Il ragazzo annuì distrattamente mentre si sdraiava sul divanetto senza togliersi le scarpe. Cuddy lo osservò mentre appoggiava la testa sulle mani incrociate dietro la nuca. Le sorrise guadagnandosi un altro sorriso.
“Lo sai…”
“So cosa?”
“Sono fortunato ad avere trovato una come te”
Cuddy si alzò e si avvicinò a lui ammiccante. Lucas rimase lì sdraiato, mentre la dottoressa si sedeva vicino a lui e lo baciava.
“Anche se lavori troppo…”
“Lo sai che il mio lavoro è molto impegnativo”
“Ma nonostante questo trovi il tempo per me e per Rachel”
“Vorrei poter spendere più tempo con mia figlia…”
“Beh, allora andiamo da qualche parte per un paio di giorni. Niente lavoro, niente documenti, niente House che entra nel tuo ufficio…”
“Che c’entra House adesso? Perché tutti lo mettete in ogni discorso?”
“Scusa Lisa. Lui ha fatto parte della tua vota per molto tempo, e…”
“Ed è tuttora parte della mia vita. Ma a differenza di un po’ di tempo fa, lui è solo un mio impiegato.”
Lucas sorrise ricambiando alla risata del medico di fronte a lui. Si avvicinò di nuovo a lei e le rubò l’ennesimo bacio, prima di scattare in piedi.

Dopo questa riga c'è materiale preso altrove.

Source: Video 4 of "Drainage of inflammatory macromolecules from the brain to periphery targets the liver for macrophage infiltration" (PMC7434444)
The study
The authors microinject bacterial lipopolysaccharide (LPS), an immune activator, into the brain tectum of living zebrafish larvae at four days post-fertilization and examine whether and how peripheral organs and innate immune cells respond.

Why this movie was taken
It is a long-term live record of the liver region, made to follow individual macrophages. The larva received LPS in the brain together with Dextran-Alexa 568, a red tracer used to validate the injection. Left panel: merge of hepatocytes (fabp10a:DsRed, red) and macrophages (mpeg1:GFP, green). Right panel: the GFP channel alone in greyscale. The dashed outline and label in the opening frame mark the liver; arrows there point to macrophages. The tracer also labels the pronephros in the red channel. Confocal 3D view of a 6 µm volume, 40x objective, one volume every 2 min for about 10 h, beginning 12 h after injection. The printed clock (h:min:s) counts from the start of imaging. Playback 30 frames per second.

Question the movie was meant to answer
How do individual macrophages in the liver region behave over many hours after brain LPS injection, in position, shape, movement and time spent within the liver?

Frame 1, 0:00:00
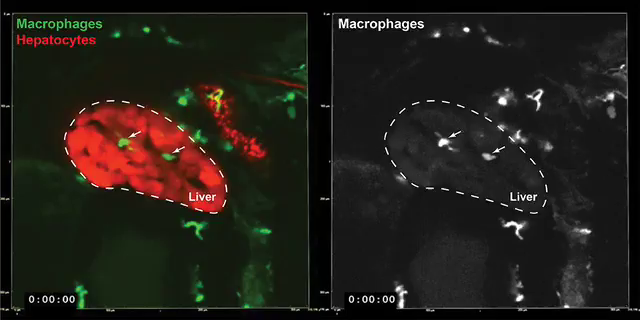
The larval liver is a compact mass of fabp10a:DsRed hepatocytes threaded by blood sinusoids, with mpeg1:GFP macrophages able to patrol in and around it. Macrophages sense microbial products, engulf material and crawl through tissue by remodelling their actin cytoskeleton. In other work, larval zebrafish livers already contain some macrophages (PMC6904306) and gather many more when hepatocytes are damaged (PMC6328554), so cells found inside may be either settled or recently arrived. The experiment asks whether an immune stimulus given in the brain changes how these cells enter, move within and leave a distant organ.

Twelve hours after LPS, two macrophages already lie within the liver, in or beside DsRed-poor gaps between hepatocytes that are probably sinusoids or other non-hepatocyte spaces. One has a bright body with thin processes, suggesting it is probing its surroundings; the other is compact. More macrophages sit along the liver edge and beyond it, some rounded and some branched, so the nearby population is mixed in shape. Dextran in granules along the pronephros shows that injected material has left the brain, probably through the blood; elsewhere, small dextrans injected into the blood are filtered and taken up by pronephric tubule cells (PMC9235069). LPS could have travelled too. A branched macrophage there overlaps the tracer, by uptake or mere superposition. One frame cannot show whether any cell is arriving, staying or leaving.

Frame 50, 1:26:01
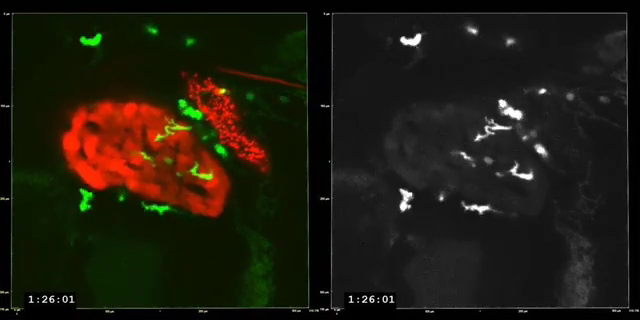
The macrophage population in this liver section has grown from two cells to about four, and the cells behave very differently. The compact macrophage holds its place for the whole interval, rounded and with few or no visible processes, so it is either settled or inactive. Its bright neighbour also stays local but thins into an elongated form. A third appears by 0:06 as a thin strand some 20 to 25 µm inside the kidney-facing border, not at the border itself. It reaches toward that border and carries long branches by 0:42, has pulled nearly everything back by 1:04, then branches inward again from 1:08. It probably squeezes and probes along narrow paths between hepatocytes or in sinusoids, using repeated actin-driven extension and retraction. A fourth begins as faint processes just inside the same border at 0:50, beside a macrophage in the seam, reaches deeper at 1:06 to 1:12, and is thicker, brighter and closer to the liver tip by 1:26.

The fourth cell's start at the border fits recruitment from the well-populated margin, though its body is never seen crossing. The third cell's first appearance well inside instead fits a cell climbing into the thin 6 µm volume from deeper liver. Outside, macrophages along the liver edges reposition and reshape within minutes, showing a mobile pool close at hand.

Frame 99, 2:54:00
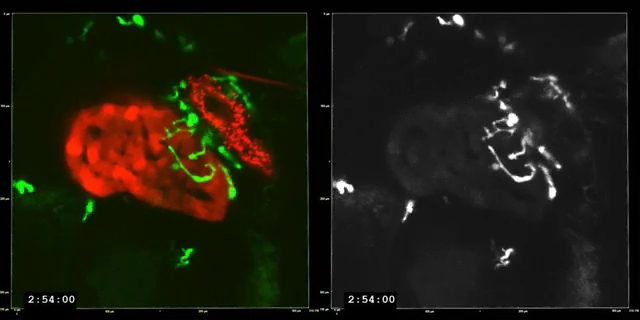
Macrophages are now working mainly in the kidney-facing part of the liver, and short, branched cells there have given way to one greatly stretched form. The elongated mid-liver macrophage fades from its place by 1:56, while a strand extends between it and the branched macrophage toward the liver tip. From 2:02 to 2:06 this strand and the tip-side macrophage run together, and by 2:10 only one branched form can be told apart, so which cell became the stretched one is uncertain. By 2:26 it spans a curved path some 85 to 90 µm long that it still occupies at 2:54. It is probably fitting itself along a sinusoid or a seam between hepatocytes, where it could sample blood or cell surfaces, though two cells end to end could look similar. Above it, branched macrophages keep remodelling, while a small compact cell stays beside the strand, close to its old place.

Residence clearly varies: rounded macrophages show in the opposite lobe only briefly, one at the rim of a DsRed-poor gap at 2:08 and one at 2:40 that lengthens and fades by 2:46, so they passed through or crossed the thin volume. Outside, macrophages leave much of the lower liver edge, while others line the pronephros and, by 2:52, the tip margin. Entry across that border remains plausible but unresolved.

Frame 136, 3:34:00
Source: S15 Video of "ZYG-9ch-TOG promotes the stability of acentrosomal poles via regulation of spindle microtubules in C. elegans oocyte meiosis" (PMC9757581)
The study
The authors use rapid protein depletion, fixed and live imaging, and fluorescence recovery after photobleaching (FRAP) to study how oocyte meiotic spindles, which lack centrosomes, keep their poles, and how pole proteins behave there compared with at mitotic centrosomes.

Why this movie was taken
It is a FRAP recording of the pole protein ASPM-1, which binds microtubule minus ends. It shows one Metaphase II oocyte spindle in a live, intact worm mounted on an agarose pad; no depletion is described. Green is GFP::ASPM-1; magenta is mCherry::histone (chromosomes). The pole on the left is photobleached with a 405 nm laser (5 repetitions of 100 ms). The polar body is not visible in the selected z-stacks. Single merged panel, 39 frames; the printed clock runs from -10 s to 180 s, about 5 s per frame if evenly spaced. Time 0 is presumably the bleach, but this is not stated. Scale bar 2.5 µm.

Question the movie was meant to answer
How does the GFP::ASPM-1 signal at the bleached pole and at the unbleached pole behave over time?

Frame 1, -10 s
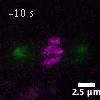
The oocyte is holding a bipolar Metaphase II spindle with no centrosomes to organise its ends. In such spindles, motors and crosslinkers sort microtubules and gather their minus ends into poles; ASPM-1 binds those minus ends, and in other work on worm oocytes it helps focus them, together with dynein. Here GFP::ASPM-1 forms two diffuse caps roughly 9 µm apart, and the mCherry::histone-marked chromosomes sit as separate masses midway between them. That arrangement fits sister chromatids aligned and awaiting anaphase, with no sign of segregation. The microtubules are unlabelled, so the fibres linking poles to chromosomes are inferred.

The pole about to be bleached carries the more compact, stronger ASPM-1 signal, while the other is fainter and more spread. This may reflect spindle tilt or focus as much as a real difference in protein, so each pole is best compared with its own starting level.

Bleaching should destroy fluorescence without removing the protein. Return of signal would then mean that bleached ASPM-1 is being replaced by unbleached molecules, from the cytoplasm or carried along spindle microtubules; persistent darkness would mean that it is stably held. The unbleached pole reports imaging-related fading, focus drift and any exchange between poles. This frame is the pre-bleach baseline.

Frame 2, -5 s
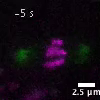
The spindle is still holding a steady bipolar metaphase, and GFP::ASPM-1 remains concentrated at both poles, so no bleaching is evident yet. Both poles and the chromosomes have shifted together by roughly half a micrometre, and the pole-to-pole distance is unchanged within what these diffuse caps allow. The hazy signal outside the spindle moves in a similar direction, so the cause is probably movement of the worm or oocyte rather than force within the spindle.

The mCherry::histone masses now show a clearer gap between the middle and lower chromosomes. Each mass is stretched along the pole-to-pole axis, and the gap runs along that axis too, so it separates neighbouring chromosomes and not sister chromatids being pulled to opposite poles. A slight change in focus or tilt could reveal it.

With two similar pre-bleach frames, small differences in cap shape or brightness reflect motion and noise; a bleach effect should exceed them.

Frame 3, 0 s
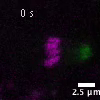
The laser has probably just destroyed the GFP fluorescence at the targeted pole, where ASPM-1 has fallen from the stronger of the two caps to background, far beyond the pre-bleach variation. The faint ASPM-1 signal extending from that pole toward the chromosomes is gone too, so the bleach probably reached much of that half-spindle. The protein itself should still be bound to minus ends: the chromosomes remain in a compact group between the pole positions, with no sign of collapse, although the dark pole's structure cannot be seen directly. No replacement by fluorescent ASPM-1 is detectable yet, making this the starting point for recovery.

The unbleached pole looks brighter and more compact, while the chromosomes look shorter along the spindle axis and less separated. Changes in both labels within about 5 s suggest a shift in focus or tilt, rather than ASPM-1 transferring between poles or chromosomes compacting.

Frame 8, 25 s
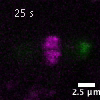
The bleached pole is beginning to regain fluorescent ASPM-1, which suggests that some of its bleached molecules are already being exchanged for unbleached ones. A faint haze is measurable within 5 to 10 s and grows steadily to 25 s. It is as strong between the pole and the chromosomes as at the pole itself: that inner half-spindle has regained roughly half of its lost signal, the pole region only about a quarter, and no cap has reformed. This fits ASPM-1 first binding minus ends scattered through the half-spindle. In other work, metaphase minus ends lie throughout worm oocyte spindles, and bleached tubulin marks near meiosis I poles move poleward at about 8.5 µm/min (PMC8225387). Delivery to the pole by such flow is therefore possible, but no clear poleward movement of ASPM-1 is visible yet.

The unbleached pole keeps a strong ASPM-1 cap that varies in shape and brightness from frame to frame. It dips at 5 to 15 s but returns, with no lasting matching loss, so cytoplasmic ASPM-1 is a plausible source, although a small contribution from that pole cannot be excluded.

The chromosomes shift relative to one another, probably through slight tilt or focus changes, but stay in one central group. The spindle is therefore still in metaphase while its pole protein turns over.

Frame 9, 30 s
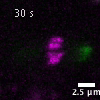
The bleached half-spindle gains very little fluorescent ASPM-1 over these 5 s, no more than frame-to-frame scatter. The signal remains a faint, broad haze, about as strong between pole and chromosomes as at the pole, while the unbleached pole keeps a strong cap. This small step fits the gradual rise since the bleach and need not be a pause. In other work, tubulin at worm oocyte poles recovers with half-times of roughly 4 to 11 s (PMC8225387, PMC11398696), so the slow return here probably reflects how ASPM-1 is supplied or held and not just microtubule turnover.

The mCherry::histone masses now look sharper, and the upper mass resolves into two bars, with the wider gap below them still running along the spindle axis. These are probably neighbouring chromosomes brought into better focus, not sister chromatids separating, because no mass has split toward opposite poles. The chromosomes sit about half a micrometre nearer the unbleached side and the ASPM-1 cap has shifted sideways by a similar amount. Haze outside the spindle moves too, so worm or oocyte motion with slight tilt explains this more simply than a force imbalance caused by bleaching. The spindle still appears to be in metaphase.

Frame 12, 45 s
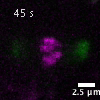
The bleached pole is concentrating its returning ASPM-1: fluorescent molecules now form a recognisable cap at the pole position instead of a broad, barely detectable haze. Between 30 and 45 s the pole region roughly doubles in signal while the inner half-spindle stays flat, and the centre of the returning ASPM-1 moves about 0.3 µm poleward. This is what poleward delivery of ASPM-1 on minus ends would produce, though direct binding at the pole, or the pole tilting into view, could look similar. Most of the gain appears in the last 5 s, so better focus probably exaggerates it. The cap is still much weaker than the one at the unbleached pole, which shows no matching loss and is itself slightly stronger than at 30 s.

ASPM-1 returning to a discrete cap suggests that the minus ends stayed gathered there while dark.

The mCherry::histone group has widened along the spindle axis from about 2.4 to nearly 3 µm, mostly by 40 s, with its masses more staggered. Tilt or small chromosome movements could explain this; very early anaphase cannot be excluded, but no gap yet divides sister sets facing opposite poles.

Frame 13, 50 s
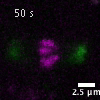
The bleached pole is still replacing its dark ASPM-1 with fluorescent molecules: its cap is now stronger and rounder than at 45 s, though still clearly weaker than the unbleached cap. A second consecutive gain makes it less likely that the first was only a focus effect, and the histone signal has not brightened alongside it. Tilt could still exaggerate a single step. The new signal is concentrated at the pole rather than in the half-spindle, so binding sites there probably remain clustered, but direct binding and rapid poleward delivery are not distinguished.

The unbleached pole shows no clear loss. Its ASPM-1 has a tighter core and a faint tail toward the chromosomes, which fits minus ends distributed within the half-spindle.

Both poles and chromosomes have shifted together by about 0.3–0.5 µm, with pole separation still close to 10 µm. The chromosome group has not widened further, giving no support for anaphase onset.

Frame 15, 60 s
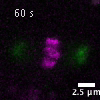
The bleached pole is still exchanging ASPM-1, but its signal does not rise steadily. At 55 s the cap became bright and tight enough to match its own pre-bleach level, then by 60 s it weakened and spread to about its 50 s level or slightly below, its core losing more than half its brightness in 5 s. Bound ASPM-1 is unlikely to leave that quickly after slow recovery. The unbleached cap dims only about 10%, so the spindle probably tilted and took mainly the bleached pole out of focus. The 55 s peak may likewise overstate recovery, so the trend over many frames is the better guide. ASPM-1 remains clearly above its post-bleach low.

The bleached cap moves about 0.8 µm and the chromosomes about half a micrometre toward the unbleached pole, which barely moves, so the apparent pole separation drops from nearly 10 to just over 9 µm. Worm oocyte spindles do shorten before anaphase, but this single 5 s step, with such diffuse caps, fits tilt better.

The mCherry::histone masses now look shorter along the spindle axis. This weakens the early-anaphase possibility raised at 45 s; the chromosomes still form one central group.

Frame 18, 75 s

“Ti aspetto per cena. Io e Rachel prepariamo la cena stasera”
“Grazie…”
“A dopo allora…”
“A dopo…”
“Ciao tesoro mio…”
“Ciao…”
Cuddy andò verso al sua scrivania lentamente, fissando la busta preoccupata dal contenuto che nascondeva. Ne osservò il colore: uno strano giallo o forse marrone; era quasi indecifrabile. Indecifrabile come ciò che si vedeva all’interno. La prese tra le mani e rimase sorpresa da quanto leggera fosse. Conteneva a malapena un paio di fogli. La aprì lentamente, fissando la carta che si lacerava senza alcun vincolo. La lama scorreva lentamente lungo uno dei lati più corti senza trovare alcun ostacolo. Cuddy osservò la carta lacerarsi lentamente. Ogni secondo sembrava amplificato anche quando la busta era finalmente aperta ed il suo contenuto era stato svuotato sulla scrivania.
Cuddy osservò quel piccolo foglio che era caduto dalla busta. Immediatamente prese il telefono.
“Wilson, ti voglio il prima possibile nel mio ufficio. E voglio anche House.”